MATERIALS PROVIDED -
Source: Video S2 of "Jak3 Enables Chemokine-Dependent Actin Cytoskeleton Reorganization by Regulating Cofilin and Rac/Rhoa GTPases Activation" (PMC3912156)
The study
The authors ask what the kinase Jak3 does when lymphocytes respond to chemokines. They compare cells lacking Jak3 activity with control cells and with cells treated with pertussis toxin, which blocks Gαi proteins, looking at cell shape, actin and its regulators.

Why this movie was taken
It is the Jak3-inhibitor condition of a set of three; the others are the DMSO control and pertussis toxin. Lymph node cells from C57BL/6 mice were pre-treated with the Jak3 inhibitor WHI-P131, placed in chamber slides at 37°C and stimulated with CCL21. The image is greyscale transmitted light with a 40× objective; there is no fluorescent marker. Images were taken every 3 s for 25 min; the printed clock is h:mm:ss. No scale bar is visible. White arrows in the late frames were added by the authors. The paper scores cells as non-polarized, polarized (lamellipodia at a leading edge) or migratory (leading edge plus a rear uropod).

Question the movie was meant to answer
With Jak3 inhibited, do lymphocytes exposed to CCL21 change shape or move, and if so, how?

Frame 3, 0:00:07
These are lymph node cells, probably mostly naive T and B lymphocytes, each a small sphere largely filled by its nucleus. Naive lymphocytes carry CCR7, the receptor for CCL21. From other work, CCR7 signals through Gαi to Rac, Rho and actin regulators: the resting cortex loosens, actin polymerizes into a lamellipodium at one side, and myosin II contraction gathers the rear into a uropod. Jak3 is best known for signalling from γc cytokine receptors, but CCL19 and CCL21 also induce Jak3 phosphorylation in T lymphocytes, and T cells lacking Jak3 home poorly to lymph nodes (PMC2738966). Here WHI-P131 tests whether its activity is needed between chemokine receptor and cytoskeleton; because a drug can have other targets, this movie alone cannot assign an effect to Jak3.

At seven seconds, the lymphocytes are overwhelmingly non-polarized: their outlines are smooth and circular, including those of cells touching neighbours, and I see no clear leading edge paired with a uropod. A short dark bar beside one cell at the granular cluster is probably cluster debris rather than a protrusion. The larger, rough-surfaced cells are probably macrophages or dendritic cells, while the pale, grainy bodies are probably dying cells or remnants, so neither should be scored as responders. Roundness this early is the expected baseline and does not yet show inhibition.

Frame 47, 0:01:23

WHAT THE EXERCISE ASKS -
Reproduce every entry, word for word.

SOLUTION FOR THIS EXERCISE -
Source: Video S2 of "Jak3 Enables Chemokine-Dependent Actin Cytoskeleton Reorganization by Regulating Cofilin and Rac/Rhoa GTPases Activation" (PMC3912156)
The study
The authors ask what the kinase Jak3 does when lymphocytes respond to chemokines. They compare cells lacking Jak3 activity with control cells and with cells treated with pertussis toxin, which blocks Gαi proteins, looking at cell shape, actin and its regulators.

Why this movie was taken
It is the Jak3-inhibitor condition of a set of three; the others are the DMSO control and pertussis toxin. Lymph node cells from C57BL/6 mice were pre-treated with the Jak3 inhibitor WHI-P131, placed in chamber slides at 37°C and stimulated with CCL21. The image is greyscale transmitted light with a 40× objective; there is no fluorescent marker. Images were taken every 3 s for 25 min; the printed clock is h:mm:ss. No scale bar is visible. White arrows in the late frames were added by the authors. The paper scores cells as non-polarized, polarized (lamellipodia at a leading edge) or migratory (leading edge plus a rear uropod).

Question the movie was meant to answer
With Jak3 inhibited, do lymphocytes exposed to CCL21 change shape or move, and if so, how?

Frame 3, 0:00:07
These are lymph node cells, probably mostly naive T and B lymphocytes, each a small sphere largely filled by its nucleus. Naive lymphocytes carry CCR7, the receptor for CCL21. From other work, CCR7 signals through Gαi to Rac, Rho and actin regulators: the resting cortex loosens, actin polymerizes into a lamellipodium at one side, and myosin II contraction gathers the rear into a uropod. Jak3 is best known for signalling from γc cytokine receptors, but CCL19 and CCL21 also induce Jak3 phosphorylation in T lymphocytes, and T cells lacking Jak3 home poorly to lymph nodes (PMC2738966). Here WHI-P131 tests whether its activity is needed between chemokine receptor and cytoskeleton; because a drug can have other targets, this movie alone cannot assign an effect to Jak3.

At seven seconds, the lymphocytes are overwhelmingly non-polarized: their outlines are smooth and circular, including those of cells touching neighbours, and I see no clear leading edge paired with a uropod. A short dark bar beside one cell at the granular cluster is probably cluster debris rather than a protrusion. The larger, rough-surfaced cells are probably macrophages or dendritic cells, while the pale, grainy bodies are probably dying cells or remnants, so neither should be scored as responders. Roundness this early is the expected baseline and does not yet show inhibition.

Frame 47, 0:01:23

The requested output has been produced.